§ Data to examine:
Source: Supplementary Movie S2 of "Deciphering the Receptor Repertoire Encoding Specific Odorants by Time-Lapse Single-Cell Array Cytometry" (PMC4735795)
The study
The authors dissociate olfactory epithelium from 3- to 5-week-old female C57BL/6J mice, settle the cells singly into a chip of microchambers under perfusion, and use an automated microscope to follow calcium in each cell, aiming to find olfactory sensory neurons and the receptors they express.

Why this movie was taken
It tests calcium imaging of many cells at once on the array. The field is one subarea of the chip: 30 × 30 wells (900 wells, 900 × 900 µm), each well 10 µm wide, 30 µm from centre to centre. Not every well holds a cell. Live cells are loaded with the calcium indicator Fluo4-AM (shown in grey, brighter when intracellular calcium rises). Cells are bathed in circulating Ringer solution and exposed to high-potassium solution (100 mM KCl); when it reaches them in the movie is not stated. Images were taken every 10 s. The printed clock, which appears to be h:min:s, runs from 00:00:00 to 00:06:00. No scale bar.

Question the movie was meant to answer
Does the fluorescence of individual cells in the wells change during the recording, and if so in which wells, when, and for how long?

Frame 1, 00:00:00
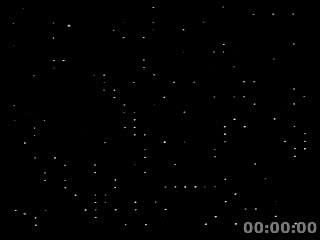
Nearly every bright spot is most likely a single cell from mouse olfactory epithelium, held in its own well and cut off from its neighbours and supporting tissue. Dissociation should yield olfactory sensory neurons along with sustentacular and basal cells, and the image alone cannot tell them apart. In an intact neuron, odorant binding to its receptor raises cAMP, opens cyclic-nucleotide-gated channels and lets calcium in; pumps and exchangers then clear it. High potassium bypasses the receptor: 100 mM KCl collapses the potassium gradient, so the membrane depolarizes and voltage-gated calcium channels open. It therefore tests which cells are excitable, whatever receptor they express. Cells with few such channels should respond weakly or not at all.

About 140 of the 900 wells show signal now, so most wells are empty or hold cells too dim to detect. Two bright bodies lie between wells, one near the upper left and one near the lower left corner, so they are probably loose cells, clumps or debris. The glowing cells have probably cleaved Fluo4-AM and kept the dye behind an intact membrane. Their brightness ranges from barely visible to strong, even between adjacent wells, but Fluo4 intensity depends on dye loading and cell size as well as calcium. A bright cell is therefore not necessarily an active one. This frame is the starting level for each cell, probably at rest in Ringer, against which later changes can be judged.

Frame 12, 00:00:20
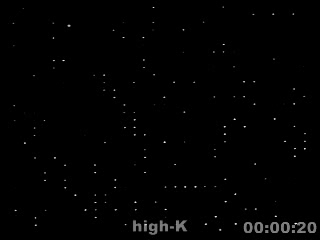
The "high-K" label has just appeared, but the cells in the wells show no calcium rise. Their brightness matches the starting frame within flicker, dim and bright cells alike. Voltage-gated calcium channels open within milliseconds of depolarization, and Fluo4 reports the entry in well under a second. The likeliest reading is therefore that the label marks the solution switch and 100 mM KCl has not yet built up around the cells. A failure of all of them to respond cannot be excluded, but it is too early to conclude that.

Two bright objects did change, though probably not by signaling. The loose body near the lower left corner has left, and an off-grid spot now lies about twenty columns farther along the lower edge, after an intermediate position about halfway. This is most likely a loose cell or dye-filled debris carried by the perfusion at about 300 µm per displayed image. A bright cell in a well near the upper right edge also vanishes before the label appears, so it was probably washed out or lost its dye. Neither disappearance is a fall in calcium, and this cell loss does not need high potassium.

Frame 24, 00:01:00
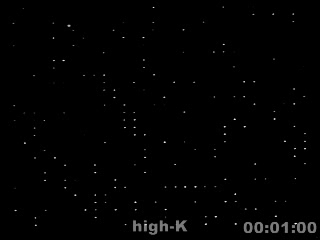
Voltage-gated calcium channels have probably opened in a subset of cells as high potassium finally reached and depolarized them. About two dozen wells that were dark or barely visible now glow with Fluo4, and a few faint cells have brightened. Most hold at baseline until about 00:01:00, then rise together between two successive displayed images, about 16 s apart by the printed clock. This supports the earlier view that the label preceded the solution's arrival.

The responders are scattered among silent wells with no visible front, so KCl probably spread across this subarea faster than the sampling. Cells newly settling into so many wells at once would be unlikely. Some wells that looked empty therefore held loaded cells with low resting calcium.

These excitable cells are candidate olfactory neurons, though potassium cannot reveal their receptor or maturity. In other work every isolated mouse olfactory neuron tested raised calcium in high potassium (PMC4204526), and in human olfactory cultures voltage-gated calcium channels were found in sensory neurons but not in precursors (PMC4926474). Most cells that already glowed do not change. They may lack enough channels or be unhealthy; a saturated image cannot be the general reason, because many are no brighter than the responders have become.

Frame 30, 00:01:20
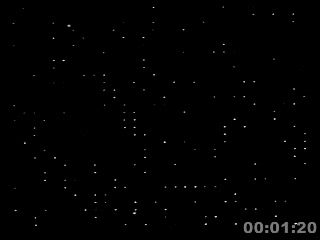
The responding cells are holding their calcium high rather than producing a brief spike. Nearly all wells that lit up at 00:01:00 still glow at similar Fluo4 levels 20 s later, so entry through voltage-gated channels, perhaps slowly inactivating L-type ones, probably still matches or outpaces removal by pumps and exchangers. The "high-K" label has gone, yet no general decline follows. If the solution took about 30 to 40 s to reach the cells, washout should lag similarly, and KCl probably still surrounds them. Slow calcium clearance could look the same.

A few cells depart from this plateau. One barely visible cell brightens clearly, a late responder that may have depolarized or loaded calcium more slowly. Two cells that had glowed steadily from the start go dark or nearly so, and a third, at the top of the central cluster, loses almost half its signal. None of the three had risen with potassium, so this is not recovery from the response; loss of dye or of the cell itself is likelier. A bright object newly beside an occupied well lies off the grid, so it is probably another drifting cell or debris, not a calcium response.

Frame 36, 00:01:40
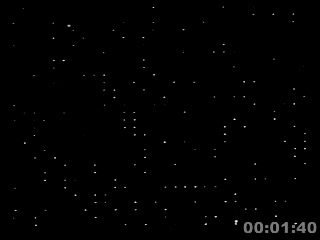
The responding cells are still holding their calcium high. Nearly every well that lit up at 00:01:00 keeps the Fluo4 level it had at 00:01:20. Potassium is probably still around the cells, or calcium is leaving them slowly, and a sustained plateau fits both. The cells that glowed from the start, including the long row of adjacent occupied wells, are mostly unchanged too, but they never rose with potassium, so their steadiness says nothing about the plateau.

Two of these starting-bright cells fade to barely visible while their immediate neighbours stay bright, one in the upper left and the one at the top of the central cluster that had already lost about half its signal. Both end far below their starting level without having responded, so dye leaking from a failing membrane, or loss of the cell, explains this better than recovery from depolarization. One very faint spot appears in a formerly dark well near the lower left corner, perhaps a late responder or passing material.

The off-grid object has gone from beside its well while the cell there remains, and a similar one now lies about ten columns away, which strengthens the drifting interpretation.

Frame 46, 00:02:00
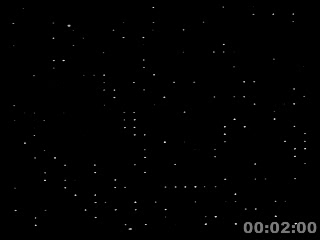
Calcium is starting to fall in the responding cells. The wells that lit up at 00:01:00 have slipped together to about two-thirds of their peak Fluo4 signal, and a few, such as one right of centre, are already nearly dark. Cells that glowed from the start at similar brightness hold steady, so bleaching, focus or illumination cannot explain the drop. The fall begins some 35 to 40 s after the "high-K" label went off, close to the delay between label and rise. Potassium is therefore probably washing out, closing calcium channels so that pumps and exchangers gain; channel inactivation may contribute.

Two starting-bright cells behave differently. One near the lower edge drops from bright to barely visible within one imaging step, then stays there, while its neighbour in the next well remains visible; a dimmer one left of centre nearly vanishes in the same step. Neither had responded to potassium, so dye loss through a ruptured membrane is likelier than calcium clearance. In the bright one, the faint remainder argues against the whole cell being washed out.

The faint spot that had appeared near the lower left corner is nearly gone. The off-grid object now near the lower edge lies upstream of the last one, so it is probably a separate drifting body.

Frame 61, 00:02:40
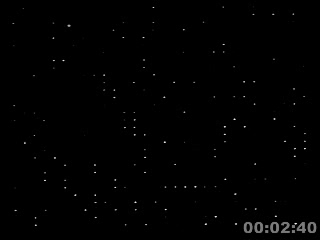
Calcium recovery has spread through most of the responding cells. Just after 00:02:00 they lose much of their Fluo4 signal within about one imaging step, and by now nearly all are below half of their peak, typically near one-fifth. They lie across the whole field. One at the lower end of a column near the right edge almost vanishes while the cells above it stay bright, so a focus or illumination shift is unlikely.

So many scattered cells falling together points to a shared cause, probably potassium washing out, repolarizing cells and closing their calcium channels so that pumps and exchangers win. In isolated olfactory neurons from other studies, blocking sodium-calcium exchange slows recovery from odour-like stimulation (PMC3352878), so that exchanger is a good candidate here.

The cells do not recover equally. In the lower right, one responder still holds much of its rise while the responder in the next well is nearly dark. Local washout should treat such neighbours alike, so their channels, calcium load or clearance probably differ.

Cells that glowed from the start hardly change, as expected if potassium never moved their calcium. The off-grid object near the lower edge is gone, again consistent with drift.

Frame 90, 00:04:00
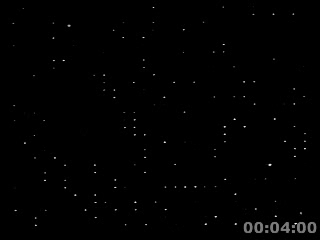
The responding cells have nearly finished clearing their calcium. Most wells that lit up at 00:01:00 are now below one-fifth of their peak Fluo4 signal and several are invisible, about three minutes after the rise. A few are slower, including one near the right edge that still shows almost half its peak. The cells that remain bright are almost all ones that glowed from the start and never rose, so their steadiness is not a prolonged response. The near-complete return supports potassium washout and working calcium extrusion in the responders.

The abrupt change comes between 00:03:40 and 00:04:00, when two starting-bright cells vanish from their wells in the lower right. One had been steady; the other had dimmed a little beforehand and had a bright neighbour that stays. A larger, brighter object appears about one and a half columns from the first empty well, and a dimmer one about five and a half columns from the second, both off the grid. The perfusion has probably lifted these cells out, though unrelated drifting objects are possible. Their disappearance should not be scored as calcium recovery.

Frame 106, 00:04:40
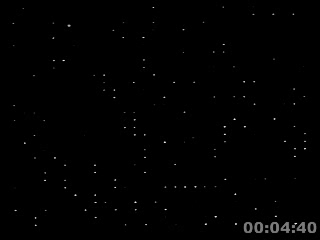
The responding cells are almost all back near their starting level, so little calcium recovery is left to see. Most are dark or barely visible, and the clearest remaining fall is in the slow responder near the right edge, which sinks further but has not reached its dark baseline. The starting-bright cells, including the long row of adjacent occupied wells, keep nearly all their Fluo4 level. Because they did not rise with potassium, this is a steady resting signal, not a lasting response or evidence that potassium lingers.

The clear change is in loose material. Both off-grid objects that appeared at 00:04:00 are gone by 00:04:20, and the two emptied wells nearby stay dark. Perfusion has probably carried the objects away, which fits displaced cells without proving that they came from those wells. A faint object then appears between rows near the centre. It is seen in only one displayed image, so the frames cannot tell whether it has settled or is passing. It is probably debris or a weakly loaded cell, since a responding cell should brighten inside a well.

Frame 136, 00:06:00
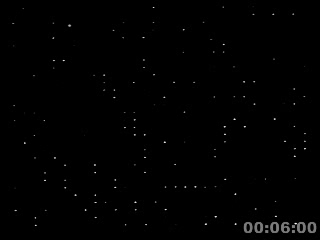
One cell raises its calcium again, without any marked stimulus. It sits left of the lower centre, was faint at the start, brightened with high potassium and had sunk back. From 00:04:40 its Fluo4 signal climbs in steps to about three times that low level, as bright as its potassium peak, holds through about 00:05:40, then falls by a third by 00:06:00. Neighbouring wells do not follow, so illumination, focus or returning potassium is unlikely. A spontaneous calcium rise is the simplest reading, though a failing membrane admitting calcium, or cell movement within the well, could look similar.

Almost all other responders stay near their starting level, so the potassium response was one near-synchronous rise followed by recovery. The cells still bright are mainly those that glowed from the start. Without a second stimulus, the movie cannot establish that responders would respond again. One moderately bright cell in the upper left-centre loses about a quarter of its signal but stays in its well, so it is probably leaking dye or lowering its calcium rather than washing out.

The faint object between rows near the centre is gone by 00:05:00, so it was probably passing debris or a loose cell. Another off-grid object appears only at the end, in the upper right-centre, and should not be scored as a response.

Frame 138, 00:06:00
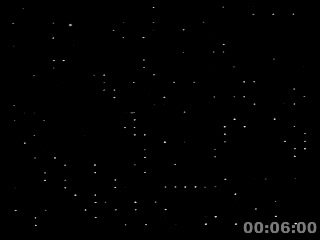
The cells show no new calcium rise in this last step. The responders remain near their starting level, the cell that rose a second time holds its lowered signal, and the starting-bright cells, including the long row of adjacent occupied wells, keep their Fluo4 level. The printed clock has not advanced, so no rate can be assigned.

The one clear change in a well is probably physical. At the top of the central cluster, a dim cell almost vanishes from its well, and a similarly dim, elongated object appears most of a column away, beside the neighbouring cell, which stays put. Perfusion has probably dislodged the cell toward its neighbour, though dye loss plus an unrelated drifting object would look the same. It should not be scored as calcium recovery.

The off-grid object in the upper right-centre is already gone, which supports drift rather than a response.

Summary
High potassium depolarizes an isolated cell, voltage-gated calcium channels open, and the entering calcium brightens Fluo4 until channels close and pumps and exchangers remove it. About 140 wells already glowed at 00:00:00, and most of these cells stayed steady throughout. The high-K label was on at 00:00:20 without a response. About two dozen dark or barely visible wells, and a few faint ones, rose together near 00:01:00 and held a plateau through about 00:01:40, after the label had gone. They slipped to about two-thirds of peak by 00:02:00, most passed below half just after that, and about four-fifths were below one-fifth of peak by 00:04:00.

The fall trails label removal by about 35 to 40 s, close to the delay of about 30 s between label and rise, so potassium washout is the likeliest cause. Starting-bright cells stayed steady meanwhile, which excludes bleaching or focus. The same rise and return occur in the paper's Movie S1, where selected cells brighten under high potassium and lose most of the rise within about a minute of the label going off. Some starting-bright cells vanished, probably through dye or cell loss, and one responder rose again late.

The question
Yes, individual cells change, and the movie largely answers this. About two dozen scattered wells brighten near 00:01:00. Comparing 00:00:00 with 00:01:20 identifies them, including wells in the upper left, along the right side and in the lower right. Most take about one minute to fall to half of peak and about two to three minutes to come close to baseline. The fastest, such as one right of centre, are almost gone by 00:02:00; a few keep a faint signal to 00:06:00, including two on the left and one near the right edge. One responder left of the lower centre brightens again between 00:04:40 and 00:05:40. Most initially bright wells show no clear change. Display steps of about 16 s limit the timing. Off-grid objects and displaced cells are not calcium events.

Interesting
First, most responders were dark or faint at rest, whereas most bright cells did not respond. Many silent cells are no brighter than responders at their peak, so image saturation cannot be the general reason. Responders may be healthy excitable cells with low resting calcium, and the others non-neuronal, immature or calcium-overloaded. In other work, all isolated mouse olfactory neurons tested responded to high potassium (PMC4204526). The pattern is clear, its cause uncertain. Ionomycin and calcium chelation, a viability dye and staining for olfactory marker protein would separate these.

Second, responders recover unequally, even in adjacent wells in the lower right: one is nearly dark while its neighbour still holds much of its rise. That makes local washout a poor explanation and favours differences in calcium load, extrusion or mitochondrial buffering. A co-perfused tracer, repeated potassium pulses and exchanger or pump inhibitors would test it.

Third, the second rise in one responder reaches its potassium peak without a marked stimulus. Spontaneous activity is possible, as is early membrane failure; it is a single case. Longer recording with a viability dye and a calcium-insensitive dye would tell.

Fourth, about nine starting-bright cells nearly vanish from their wells, one before the label appears and others at scattered times. Calcium recovery explains this poorly; membrane failure or detachment is likelier, and high potassium need not be the trigger. Propidium iodide and a Ringer-only control would tell.

§ What is needed: Reproduce, word for word and in full, only the lines above that start at the line with "So many scattered" and run through the line with "Frame 90, 00:04:00", both ends included.

§ Expected answer:
So many scattered cells falling together points to a shared cause, probably potassium washing out, repolarizing cells and closing their calcium channels so that pumps and exchangers win. In isolated olfactory neurons from other studies, blocking sodium-calcium exchange slows recovery from odour-like stimulation (PMC3352878), so that exchanger is a good candidate here.

The cells do not recover equally. In the lower right, one responder still holds much of its rise while the responder in the next well is nearly dark. Local washout should treat such neighbours alike, so their channels, calcium load or clearance probably differ.

Cells that glowed from the start hardly change, as expected if potassium never moved their calcium. The off-grid object near the lower edge is gone, again consistent with drift.

Frame 90, 00:04:00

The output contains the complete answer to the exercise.